> _Instructions for the task_
From the line containing "With each factor" to the line containing "Each γ-TuC is" in the records below, set down every line exactly as it stands, both ends included, and skip the pictures.

Start of Block

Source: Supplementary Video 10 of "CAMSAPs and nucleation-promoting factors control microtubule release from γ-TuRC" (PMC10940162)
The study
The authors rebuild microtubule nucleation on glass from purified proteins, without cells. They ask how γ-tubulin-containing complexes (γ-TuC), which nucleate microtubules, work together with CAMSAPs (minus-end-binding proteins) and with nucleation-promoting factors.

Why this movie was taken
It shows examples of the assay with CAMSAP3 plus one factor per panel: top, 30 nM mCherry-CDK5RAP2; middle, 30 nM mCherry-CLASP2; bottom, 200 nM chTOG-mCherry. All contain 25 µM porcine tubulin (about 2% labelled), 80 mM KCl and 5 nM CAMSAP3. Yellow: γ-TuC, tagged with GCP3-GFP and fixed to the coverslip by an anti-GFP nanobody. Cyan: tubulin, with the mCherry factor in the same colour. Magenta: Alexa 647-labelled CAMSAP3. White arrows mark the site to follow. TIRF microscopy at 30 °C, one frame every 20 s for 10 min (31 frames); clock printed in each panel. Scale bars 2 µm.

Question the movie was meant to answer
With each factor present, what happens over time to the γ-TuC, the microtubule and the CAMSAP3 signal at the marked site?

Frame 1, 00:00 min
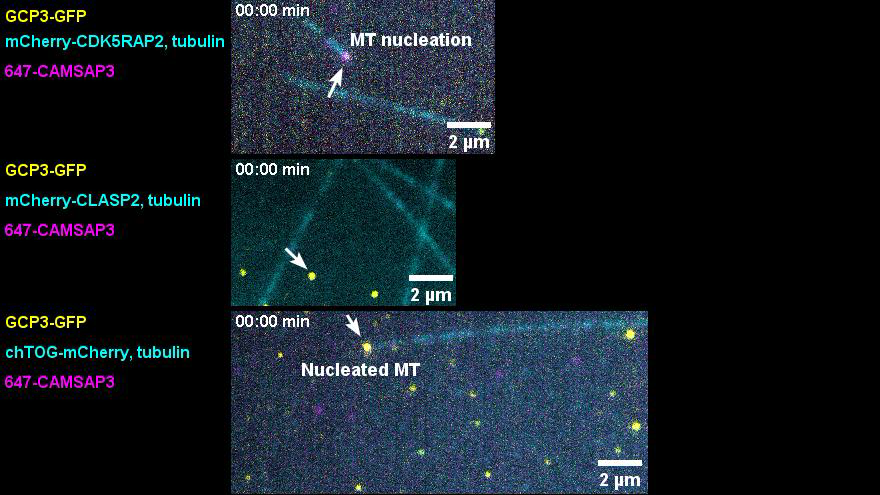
Each γ-TuC is a ring-shaped template, here held to the glass through GCP3-GFP. Its γ-tubulins line up αβ-tubulin so that a microtubule can start, and the ring then caps the minus end while the free plus end grows away. CAMSAP3 recognises exposed minus ends and the lattice just behind them, so a γ-TuC that covers the end should block its access. CAMSAP3 at an anchored γ-TuC would therefore suggest that the cap is incomplete or loosening. The experiment asks whether the factor present changes this contest: CDK5RAP2 binds and activates γ-TuC, whereas CLASP2 and chTOG bind tubulin or microtubules and promote early assembly.

The three sites start at different stages. With CDK5RAP2, a microtubule at least 3.5 µm long already extends from the marked site toward the edge of the field, so its nucleation and age are not seen. CAMSAP3 is concentrated at its anchored end, together with a faint GCP3-GFP signal. With CLASP2, the marked γ-TuC is idle: no microtubule or CAMSAP3 is evident there, although microtubules nearby show that the tubulin can polymerise. With chTOG, the γ-TuC already holds the end of a microtubule more than 10 µm long, without clear CAMSAP3, consistent with a capped minus end. Most other γ-TuCs there carry no microtubule, so nucleation is still rare.

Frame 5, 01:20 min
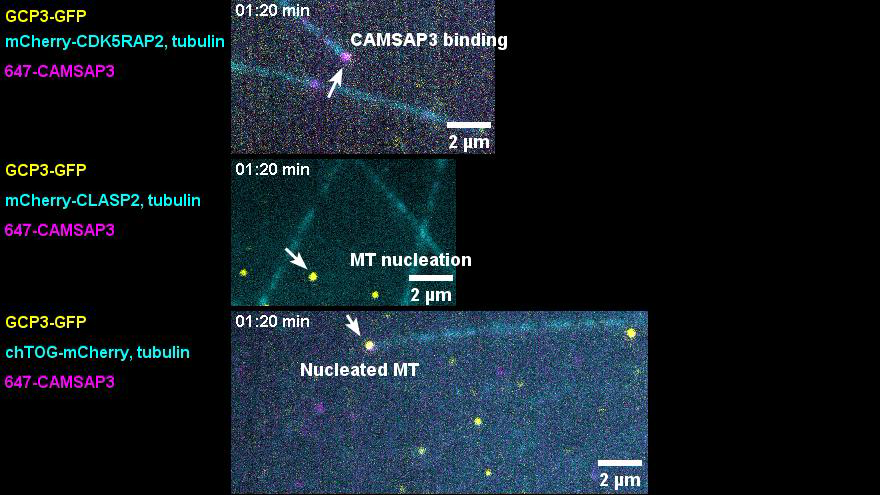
CAMSAP3 and γ-TuC share the anchored end of the CDK5RAP2 microtubule. CAMSAP3 stays there and becomes stronger, so it has a lasting hold. The GCP3-GFP signal is clearest at 00:20, when CAMSAP3 is weak, and recurs faintly at the same point afterwards, well above anything at isolated CAMSAP3 spots. CAMSAP3 is therefore present before the template is lost, probably because the cap leaves some minus-end lattice accessible. A neighbouring microtubule runs from another γ-TuC, and its free end advances by more than 2 µm within 40 s, consistent with plus-end growth. Isolated CAMSAP3 spots on the lattice are brief and probably reflect weak binding, unlike the persistent end signal.

With CLASP2, the authors mark nucleation from 01:00, but no microtubule is clearly resolved at the γ-TuC; any new polymer is probably too short or dimly labelled to stand out. A background microtubule disappears between 01:00 and 01:20, probably by catastrophe, though it could have left the TIRF layer.

With chTOG, the γ-TuC still holds its microtubule. A faint CAMSAP3 signal may now overlap it, an early hint that the minus end is becoming accessible, but it needs to persist.

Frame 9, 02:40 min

End of Block

> _Output of the exercise_
With each factor present, what happens over time to the γ-TuC, the microtubule and the CAMSAP3 signal at the marked site?

Frame 1, 00:00 min
Each γ-TuC is a ring-shaped template, here held to the glass through GCP3-GFP. Its γ-tubulins line up αβ-tubulin so that a microtubule can start, and the ring then caps the minus end while the free plus end grows away. CAMSAP3 recognises exposed minus ends and the lattice just behind them, so a γ-TuC that covers the end should block its access. CAMSAP3 at an anchored γ-TuC would therefore suggest that the cap is incomplete or loosening. The experiment asks whether the factor present changes this contest: CDK5RAP2 binds and activates γ-TuC, whereas CLASP2 and chTOG bind tubulin or microtubules and promote early assembly.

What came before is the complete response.